Whenever the word "hippocampus" turns up in a line of the data below, copy that line.

== Data records ==

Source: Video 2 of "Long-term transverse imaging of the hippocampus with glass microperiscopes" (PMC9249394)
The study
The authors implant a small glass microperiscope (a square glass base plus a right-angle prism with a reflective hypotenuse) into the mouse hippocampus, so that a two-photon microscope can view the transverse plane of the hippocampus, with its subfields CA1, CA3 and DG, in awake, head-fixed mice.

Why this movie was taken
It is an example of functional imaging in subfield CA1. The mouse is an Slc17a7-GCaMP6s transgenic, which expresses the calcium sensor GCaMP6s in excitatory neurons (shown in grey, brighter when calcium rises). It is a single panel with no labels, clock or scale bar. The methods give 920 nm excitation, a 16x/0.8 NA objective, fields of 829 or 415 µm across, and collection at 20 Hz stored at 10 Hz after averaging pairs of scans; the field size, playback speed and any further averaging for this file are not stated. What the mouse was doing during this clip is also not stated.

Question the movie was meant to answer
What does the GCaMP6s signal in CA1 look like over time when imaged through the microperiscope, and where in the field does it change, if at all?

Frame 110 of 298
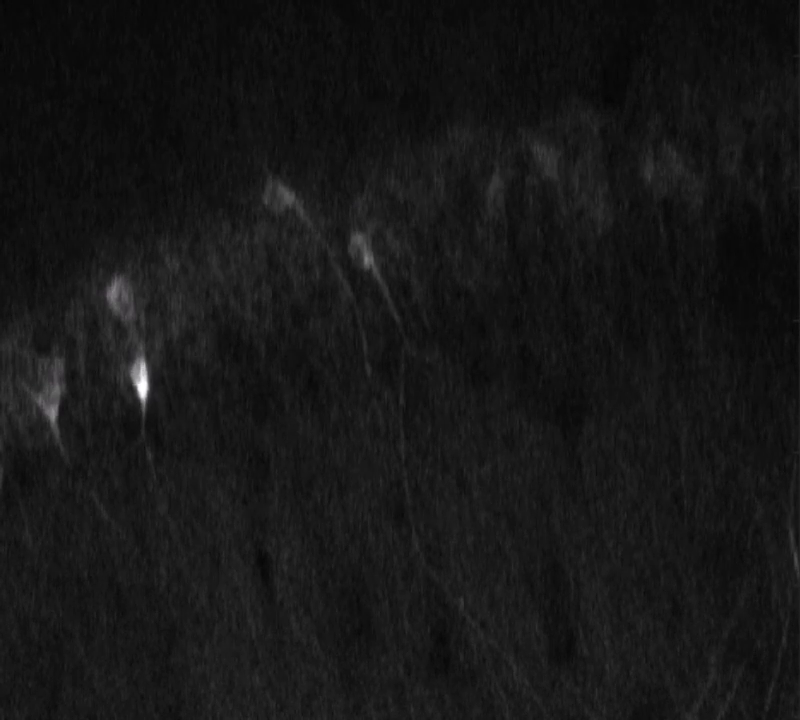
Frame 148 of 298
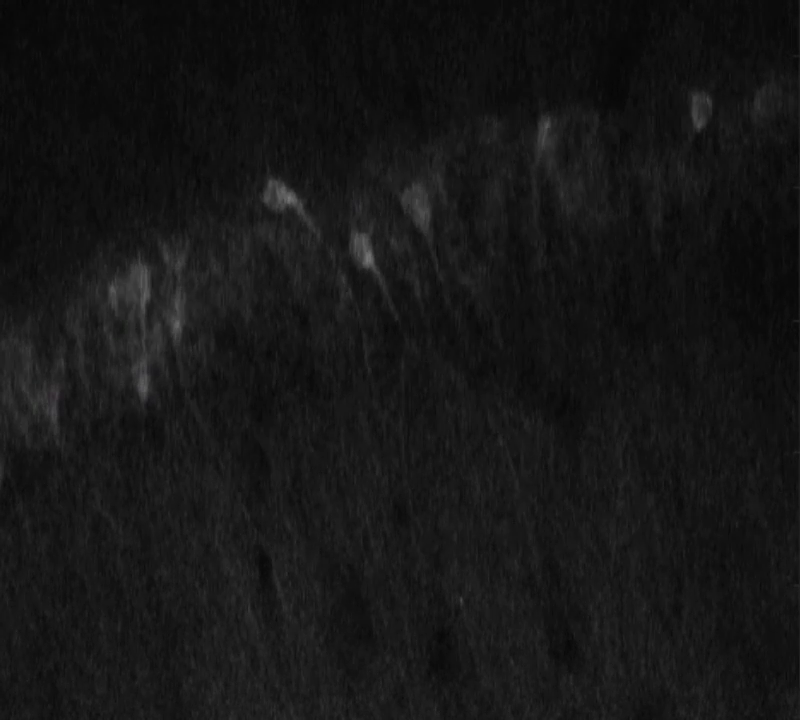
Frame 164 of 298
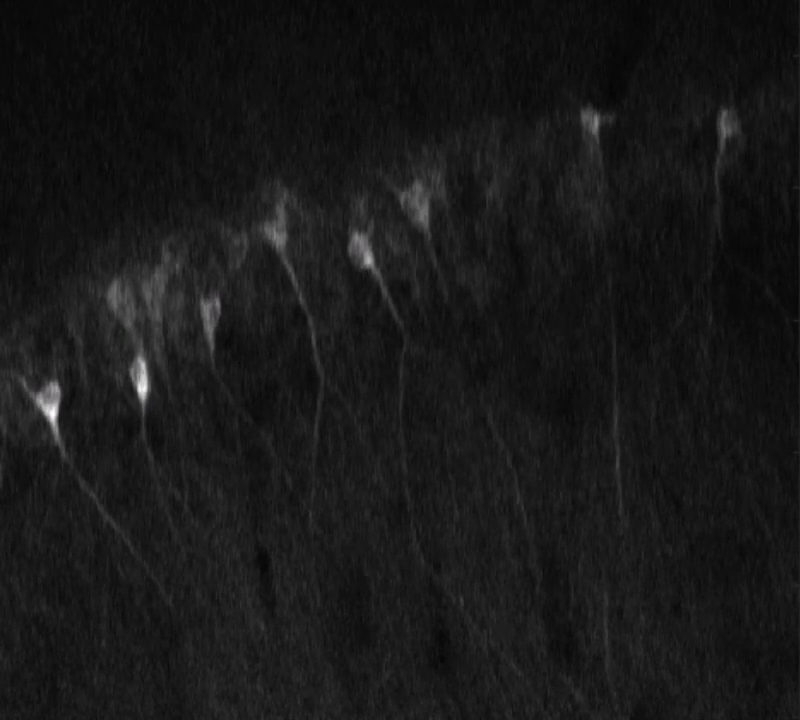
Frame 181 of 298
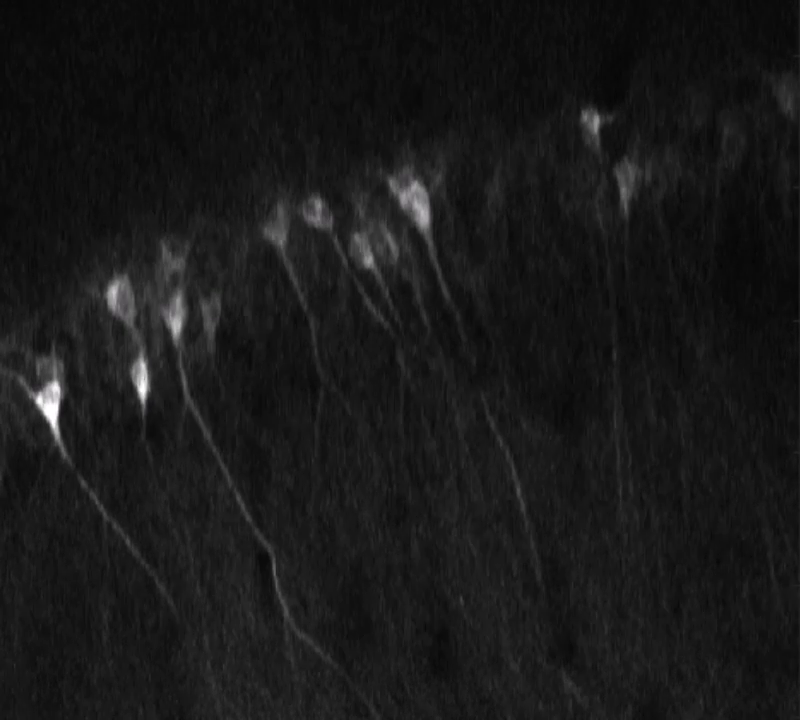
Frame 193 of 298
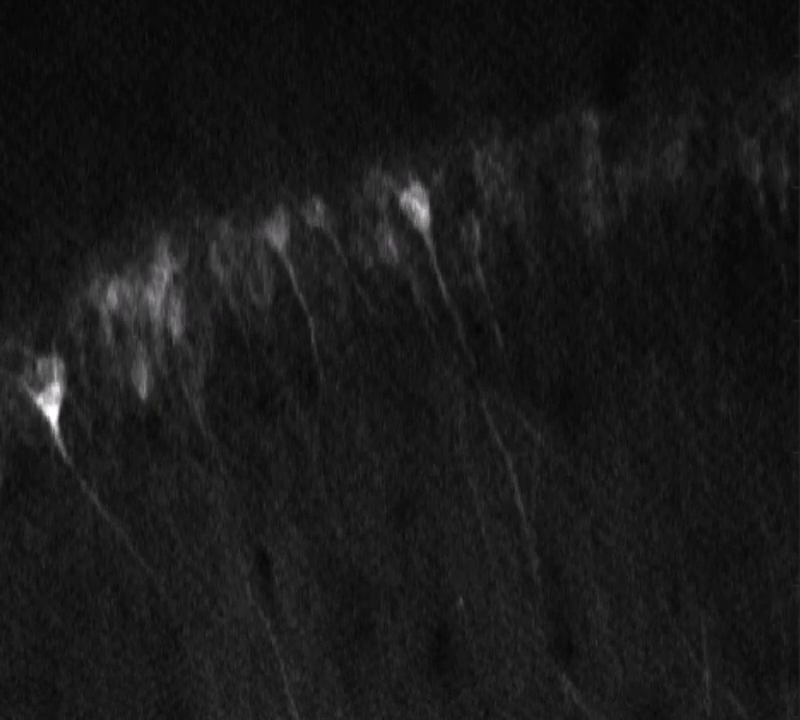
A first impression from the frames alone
Several of the same pyramidal cells seem to fire twice in a similar order, about 70 frames apart. Frames: a near-end soma with a diagonal dendrite is bright at 94 while the spindle cell is still dim. The spindle cell peaks near 102, and the slender bending-dendrite neuron and the large mid-layer neuron are active around 136-145. At 162 a soma at the same near-end site, with the same diagonal dendrite, is bright again. The spindle cell peaks near 171, and the slender and large mid-layer neurons follow by 179-187. The notes list some cells as returning, but not this shared order and not the triangular cell as a repeater. Established: CA1 assemblies can repeat as sequences during laps or internally generated activity. Inference: this may be a partly repeated sequence that runs faster the second time. It is not exact, because the mid-layer pair and other cells break the order, and two repeats could be chance.

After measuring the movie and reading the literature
Four cells fire twice; repeated order is unproven
Four recognisable hippocampal CA1 neurons each light up twice in this movie, in a loosely similar order, but across all the neurons active in both periods the order does not repeat beyond chance, so the clip does not establish a repeated firing sequence.

The claim is that several CA1 pyramidal neurons fire twice in a similar order, about 70 frames apart. It needs the order to repeat across active cells more than chance allows. That test came out against it. The test that would settle the rest, a longer recording with position and speed, cannot be run here.

What is seen is plain. Four of four named cells fire in both windows, and they are the same neurons: onset images show the same outlines and dendrites, while other cells lighting up at these sites do not match. Drift, splicing and saturation are negligible.

The order is only coarse. Triangle and spindle lead (91 and 94; then 155 and 157 at 25% rise), and the other two follow (127 and 128; then 162 and 173). At 10% rise the first two tie in the second window. The mid-layer cell joins soon after the spindle, not at 179-187. The triangle reaches its maximum after the spindle there, and the spindle fires near 23 and 238-252 without it.

Across all sites active in both windows, order does not repeat: rho is -0.17 to -0.27 unmerged and -0.33 to 0.08 once duplicate sites are merged (12 to 25 sites, p 0.36 to 0.92). Between 1.4 and 7.5% of four-site sets keep their order, within the permuted range. Many equally good quartets could have been picked.

Some measurements lean the other way. A pixel-based match for these windows is nominally above shuffles (p 0.0125 to 0.05), and p is 0.02 in the right part of the field without the triangle, spindle and slender somata, at a different pace. A forward match beats the valid reversed one (0.044 against 0.020). However, masking just the four somata reduces the score from 0.040 to 0.004, below all 150 random masks, though those removed less signal. The excess sits in the cells that were chosen for matching. A repeat over 20% of the field would have scored about 0.17; one confined to a few cells cannot be told from chance.

The clip does show some recurrence at other lags (lag 190), so laps or shared states are possible; this was not traced to cells and behaviour is not given.

The best account is irregular firing plus selection, with a two- to four-cell assembly or unreliable laps remaining possible. The source paper shows repeated single-cell transients and place cells over laps, but no such order. The nearest opened study finds CA1 place cells active in about 72% of laps on the same kind of track. Nothing is established as new.

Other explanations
1. Laps on the circular track with unreliable place cells (about 10%). For: the paper images mice on a 61 cm track with 26% CA1 place cells. Elsewhere in this clip population activity does partly recur: mean similarity peaks at lag 190 at 0.019, above the shuffled maximum's 95th percentile of 0.015, and other segments scored higher than the stated one (frames 55 against 136, 1 against 194). Against: all-cell order absent for the stated windows; at lags 60-80 mean similarity is -0.018 to -0.032, close to the shuffled 95th percentile at lags 60-70 and below it from 72. Behaviour is not stated.
2. A very small assembly, chiefly triangle plus spindle (about 8%). For: spindle follows by 3 and 0-3 frames; masking the triangle region or the spindle region lowers the score to 0.020 or 0.029, while masking slender or mid-layer raises it to 0.048-0.050. Against: the spindle fires without the triangle at about 23 and 238-252; two coincidences only.
3. Shared slow state such as running or arousal (can coexist with all). For: field mean rises from 22.1 at frame 151 to 25.0 at 191, many onsets at 158-190. It gives co-activity, not order. No speed record.
4. Different or overlapping cells (about 1%): excluded for the four cells by dendrites, though the cell just above the triangle adds to its late brightness.
5. Splicing or drift (below 1%): a check.

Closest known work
Nearest opened: PMC7906988 (passages): head-fixed mice on the same kind of floating track; CA1 place cells active in about 72% of laps. Same: CA1 cells firing again in repeated passes. Different: it has position and many laps; this clip has neither.
PMC9249394 (source, opened): repeated single-cell transients and place fields; no cross-cell temporal order.
PMC3964823 (opened at passages): two-photon CA1 sequences locked to stimuli; a supplement says they were not detectable in spontaneous activity.
Villette et al. 2015, internally recurring hippocampal sequences: seen only as a reference in PMC9363116 (opened at passages), not read; a lead only.
PMC10781645 (abstract only): minute-scale sequences in entorhinal cortex.
Left as new: nothing established; the twice-firing of four cells is ordinary.

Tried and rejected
NMF with 80 components gave mixed cells; onset events, dendrite-matched onset images and regions of interest were used instead. The first reversed-order control (0.091) crossed the self-similarity diagonal and is invalid; redone in a check. Removing four large boxes (score -0.001) took out 30% of pixels and 49% of signal, and 6.7% of random masks did as much, so that test alone is weak; the four-somata mask replaces it. Recurrence between other segments (frames 55 against 136, 1 against 194, lag 190) exceeds shuffles in some tests but was not traced to cells and is not claimed. The hand-placed slender-dendrite region in a check missed the dendrite. Detection is automatic: merging changes the count of sites (12-25) and rho (-0.33 to 0.08) but not the outcome.

===

Solution for this exercise —
Source: Video 2 of "Long-term transverse imaging of the hippocampus with glass microperiscopes" (PMC9249394)
The authors implant a small glass microperiscope (a square glass base plus a right-angle prism with a reflective hypotenuse) into the mouse hippocampus, so that a two-photon microscope can view the transverse plane of the hippocampus, with its subfields CA1, CA3 and DG, in awake, head-fixed mice.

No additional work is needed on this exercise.